Larry Brilliant, a physician with an eclectic background who was appointed to lead Google.org to much fanfare three years ago, will become “chief philanthropy evangelist,” while Megan Smith, the company’s vice president for new business development, will oversee the day-to-day operations of Google.org in addition to her current duties.
Google.org will now focus more on engaging Google’s computer engineers in developing technology to help solve social and environmental problems.
“While we have been able to support some remarkable nonprofit organizations over the past three years, our greatest impact has come when we’ve attacked problems in ways that make the most of Google’s strengths in technology and information,” Dr. Brilliant wrote on Google.org’s blog.
As an example, he pointed to the company’s effort to track influenza cases by collecting and examining the terms people entered into Google Internet searches, a project that could help health officials predict where the disease will spread each winter.
Dr. Brilliant said that the company is assigning more engineers to its charitable work and that despite the sour economy it will meet the pledge it made in 2004 to provide 1 percent of equity and profits to philanthropy.
A spokeswoman for the company declined to comment further on the changes.
‘All Over the Map’
Google.org created a big splash when it was founded, in part because officials said it would combine for-profit investing and traditional grant making to solve major world problems.
Since its inception, it has committed more than $100-million in investments and grants to further its goals.
Jeff Trexler, a professor of social entrepreneurship at Pace University, in New York, said the shift now under way could help to refine Google.org’s programs, which include supporting clean energy, global health, antipoverty work, and education.
“It’s all over the map,” Mr. Trexler said.
He said the bad economy may also have contributed to Google.org’s decision to rely more on its personnel for charity work, noting that the company has recently made cuts in employee perks and other operating costs.

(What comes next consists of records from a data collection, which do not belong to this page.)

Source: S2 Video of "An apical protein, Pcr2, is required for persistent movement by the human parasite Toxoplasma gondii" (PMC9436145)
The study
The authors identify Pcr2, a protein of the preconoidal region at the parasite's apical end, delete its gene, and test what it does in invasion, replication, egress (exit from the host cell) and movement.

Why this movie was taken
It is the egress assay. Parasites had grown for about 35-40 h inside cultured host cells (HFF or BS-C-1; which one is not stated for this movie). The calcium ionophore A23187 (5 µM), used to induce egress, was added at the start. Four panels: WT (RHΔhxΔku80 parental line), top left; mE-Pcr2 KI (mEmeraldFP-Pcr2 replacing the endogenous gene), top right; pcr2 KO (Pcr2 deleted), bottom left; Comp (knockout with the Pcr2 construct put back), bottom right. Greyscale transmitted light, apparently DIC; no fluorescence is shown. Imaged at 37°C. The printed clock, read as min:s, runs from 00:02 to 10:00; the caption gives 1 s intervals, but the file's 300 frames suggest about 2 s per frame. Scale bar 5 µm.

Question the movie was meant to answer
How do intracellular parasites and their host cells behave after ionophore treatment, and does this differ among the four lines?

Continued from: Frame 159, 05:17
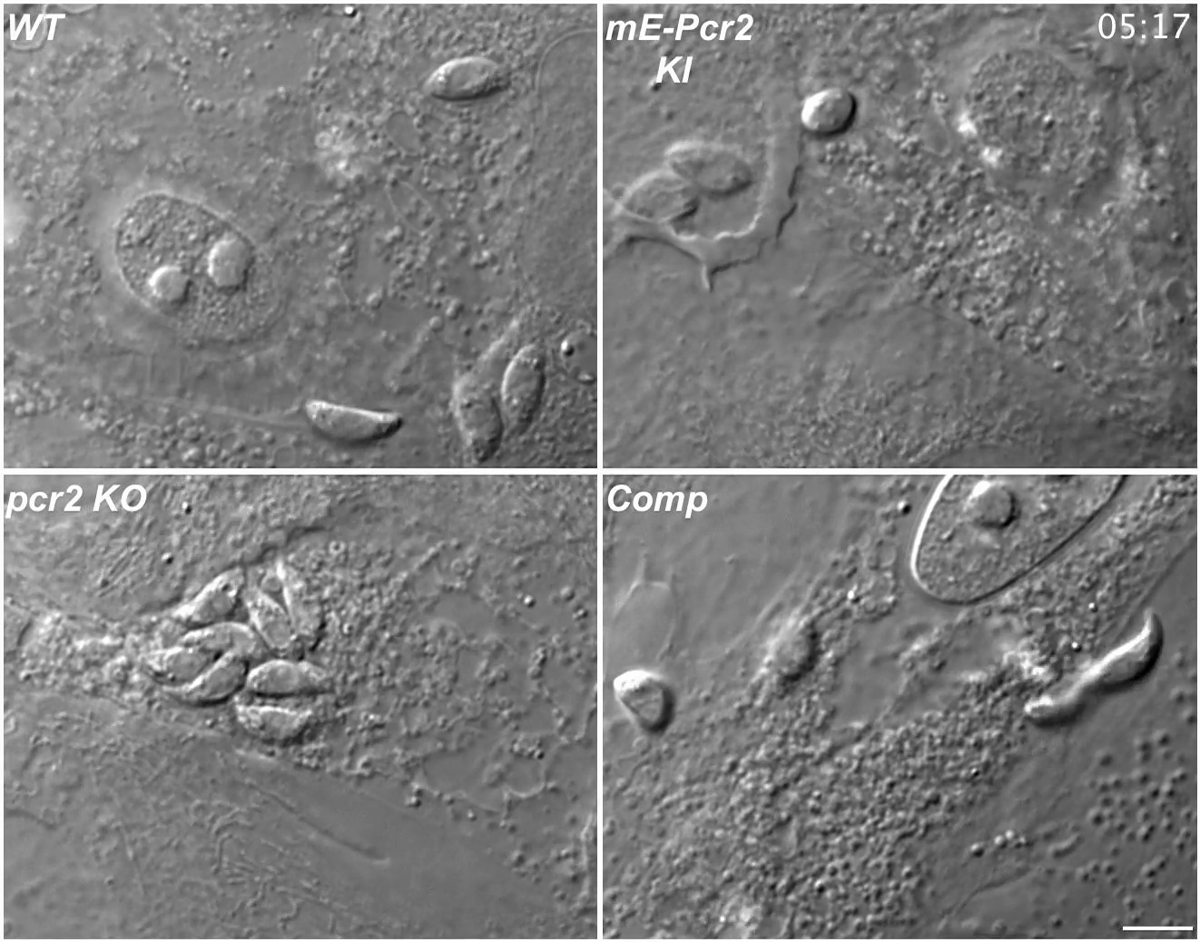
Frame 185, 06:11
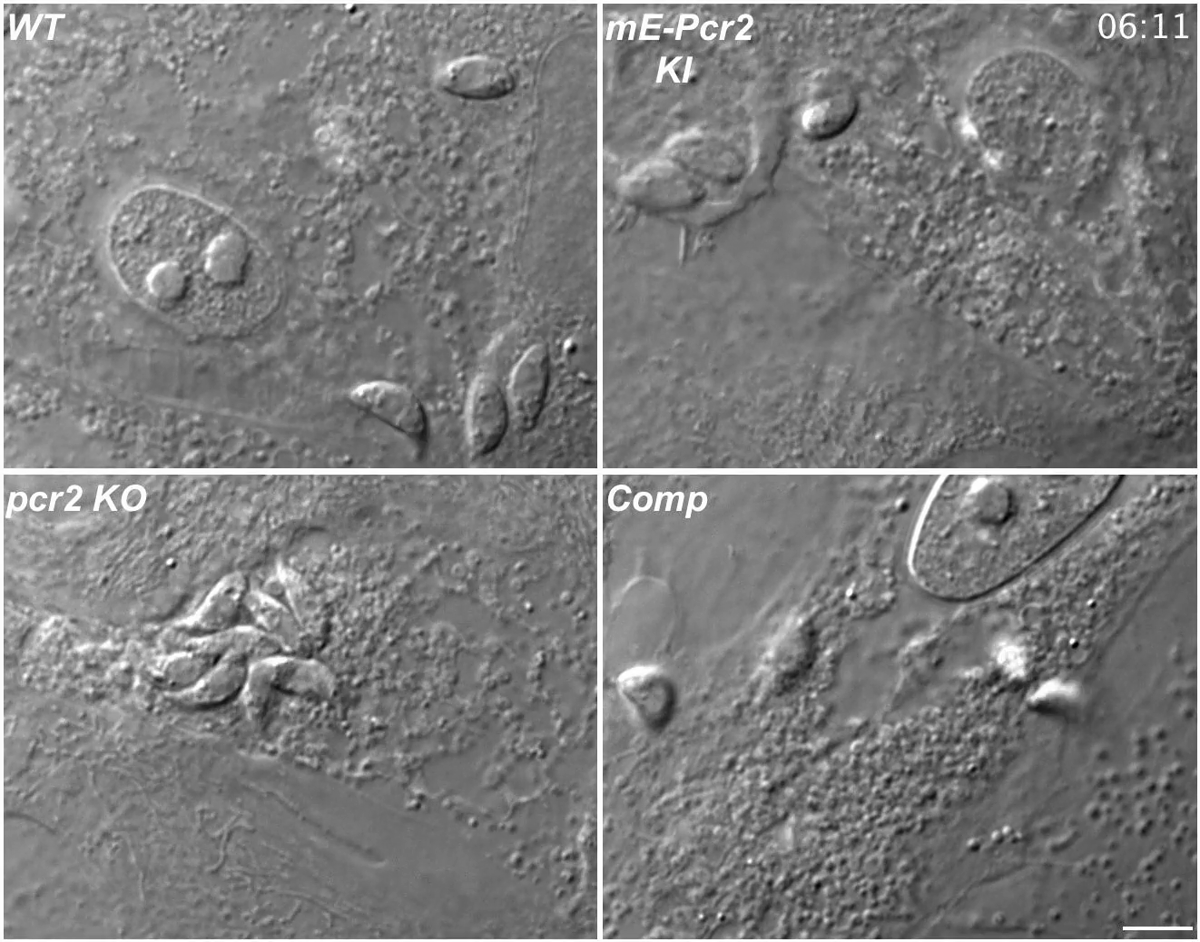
The Comp parasites now separate: one sister glides off while the other stays anchored. By 05:26 the long joined profile has split, confirming it was two cells. The outer one runs along the host margin, about 7 µm in 10 s, and leaves view past the nucleus by 05:43. The remaining one keeps its inner end at the edge of the granules while its body swings from oblique to crosswise, then tips to a short, blurred profile, so its motor probably works against a held end.

In the knockout, the lowest parasite swings from crosswise to steep by 05:26 and stays put, its inner end near its sister's. Swinging back and forth like this looks much like the anchored Comp cell, but no release follows, so sustaining travel seems to be what fails.

The WT crescent creeps 2-3 µm toward the pair, mostly after 05:52, while turning oblique. The knock-in loop draws in around its ovals, leaving a thin spike like a retraction fibre, which strengthens the retracting host membrane reading.

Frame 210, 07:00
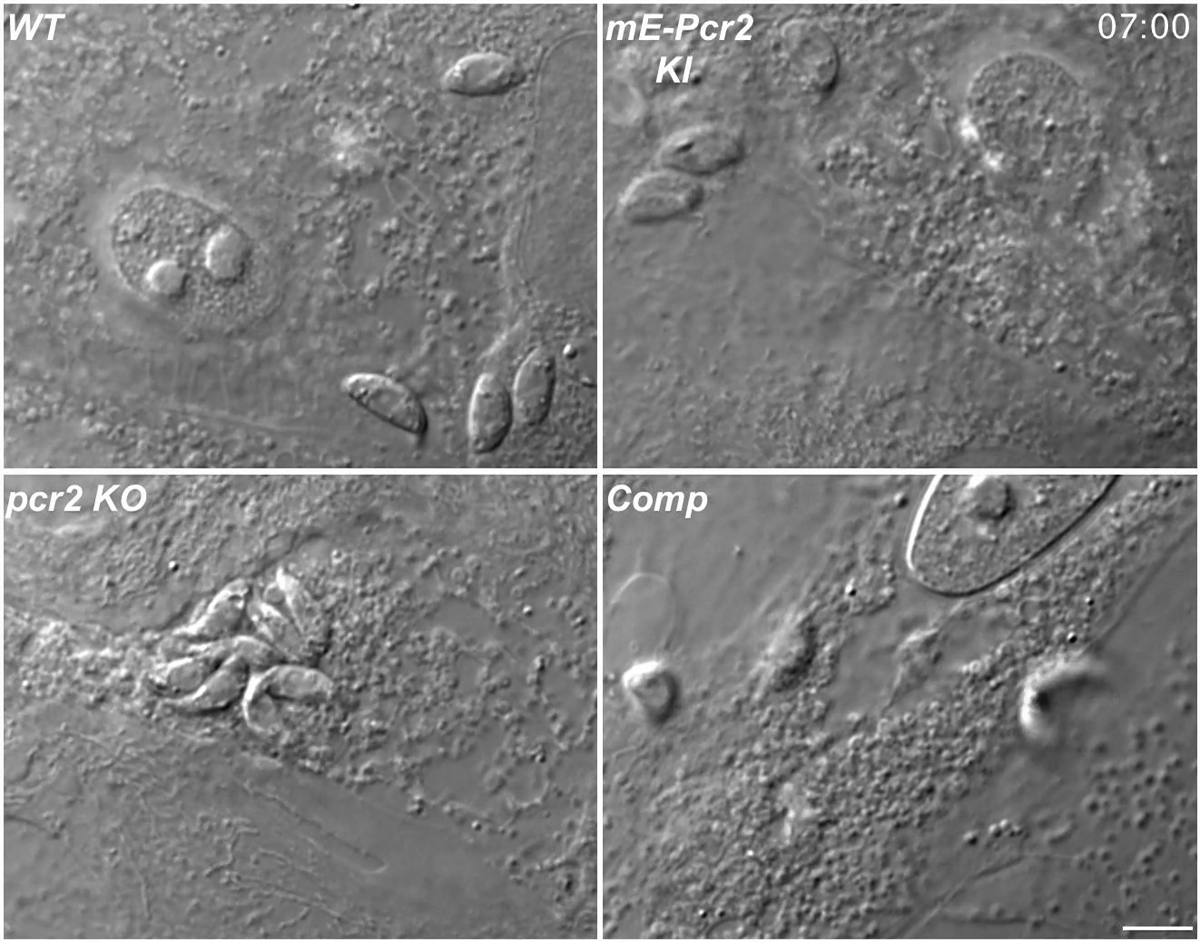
Another Comp parasite probably escapes from the granules through the place its sisters used, so egress from one vacuole continues seven minutes after ionophore. The anchored cell first swings outward and lengthens by 06:34-06:44 with its inner end nearly fixed. The disturbed granules behind it shift toward it, shrink from 06:26 and are gone by 07:00, when a curved, blurred profile about 10 µm long stands at the margin. That is long for one tachyzoite, suggesting a hidden sister has joined it, although a single cell freeing its trapped rear and smeared by defocus is possible. A gap already opened would explain the shared exit.

In the knock-in, the rounded parasite, standing on end until now, becomes two-lobed and then an oval centred about 3 µm away by 06:29, so it either tips down or squeezes under an edge. The membrane-like loop vanishes around its nearly stationary sisters, through retraction, refocusing or both.

The lowest knockout parasite stays steep, with its inner end against its crosswise neighbour so that the two outline an arch, and partly leaves focus: another posture change without departure. WT parasites hardly move.

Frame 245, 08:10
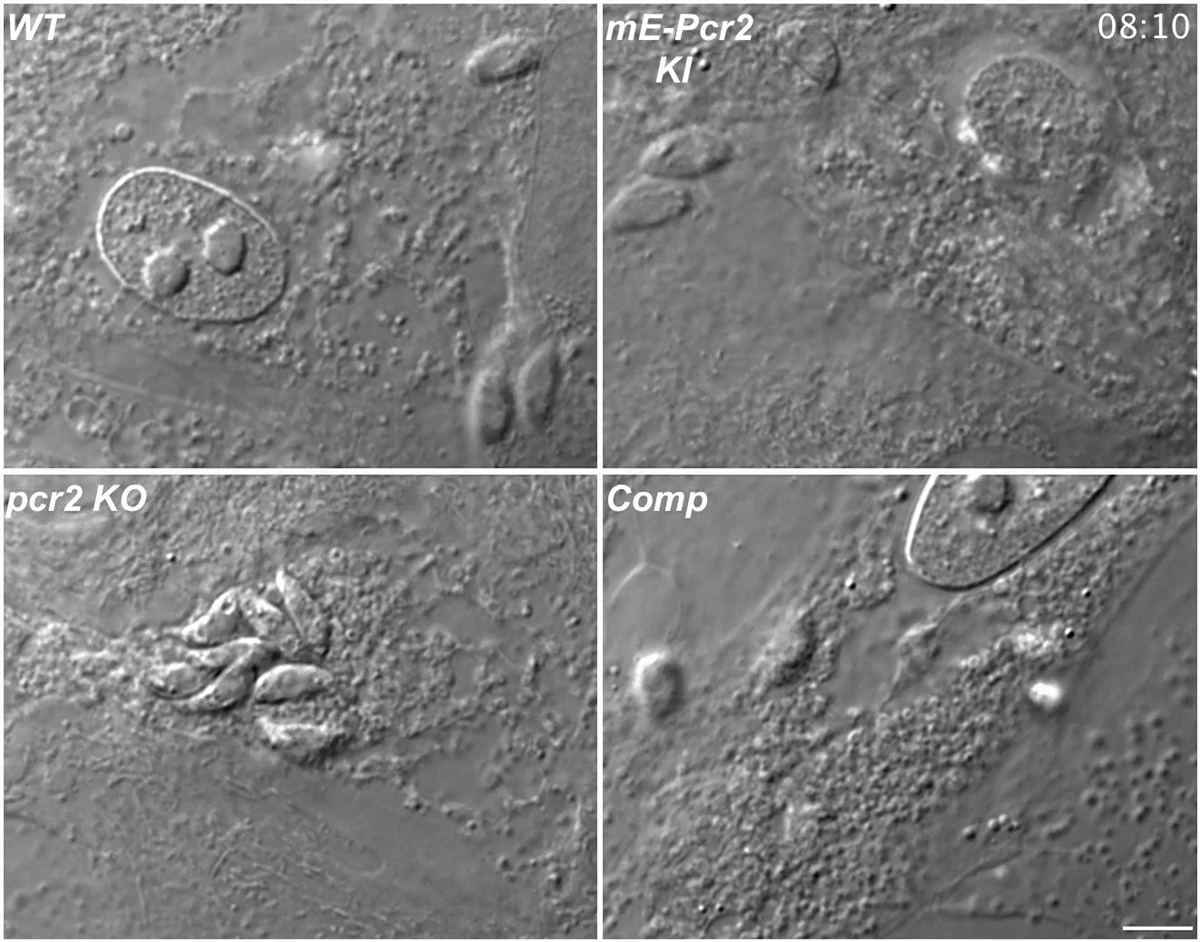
The knockout parasites show that they can glide, but in a circle: the lowest one leaves the cluster and curves back beside it, more than seven minutes after ionophore. From about 07:35 the cell slips beneath its crosswise neighbour, comes out at the far edge by 07:51, ploughs about 5 µm through the host granules by 07:57, close to normal gliding speed, then turns and by 08:10 lies parallel to that neighbour. It has covered roughly 15 µm, if one cell made the whole loop, yet ends only 3-4 µm from its start. The motor can therefore push a body through host cytoplasm without Pcr2; what is missing is a run that carries the cell away. The remaining sisters stay packed.

In Comp, the long profile resolves into two bodies at 07:11, confirming the hidden sister. The sister tips out of view by about 07:20 but is back as a crescent at 07:31, then sinks beneath the granules, so both remain. The other alternates between a compact spot and a sideways crescent with its inner end near the granules, as expected for an anchored cell with a working motor.

The stalled WT crescent pivots until 07:35, then leaves the field by 07:45, before the refocus, so probably by gliding. The knock-in ovals barely shift.

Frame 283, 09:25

Siva Vaidhyanathan, an associate professor of media studies and law at the University of Virginia who is writing a book about Google, said the move to focus more on technology was not surprising, given the company’s “almost religious faith in the power of engineers to solve problems.”
He did caution that the approach may hamstring Google.org.
“If you think everything in the world is an engineering problem,” he said, “you’re approaching it with limited imagination and you’re probably also going to systematically reduce the variables in the problem.
“And most problems facing the human species are insanely complicated,” Mr. Vaidhyanathan said.
End to Small Loans
One cause the company will no longer contribute money to is efforts to build small businesses in Africa and Asia.
Google.org said in December that it would fulfill its financial commitments to such overseas entrepreneurial programs, but would not allocate more money to them.
One former beneficiary is TechnoServe, a charity with offices in Washington and Norwalk, Conn., that received about $5-million from Google to provide technical assistance to entrepreneurs in Tanzania and Ghana.
Bruce McNamer, the group’s chief executive, said he will miss Google’s financial support.
But he said he hoped to find other ways to work with the company, such as developing Google technology to help identify inefficiencies in agricultural supply chains.
“The money’s important, make no mistake,” he said. “But I think Google will continue to invest, just in a different form.”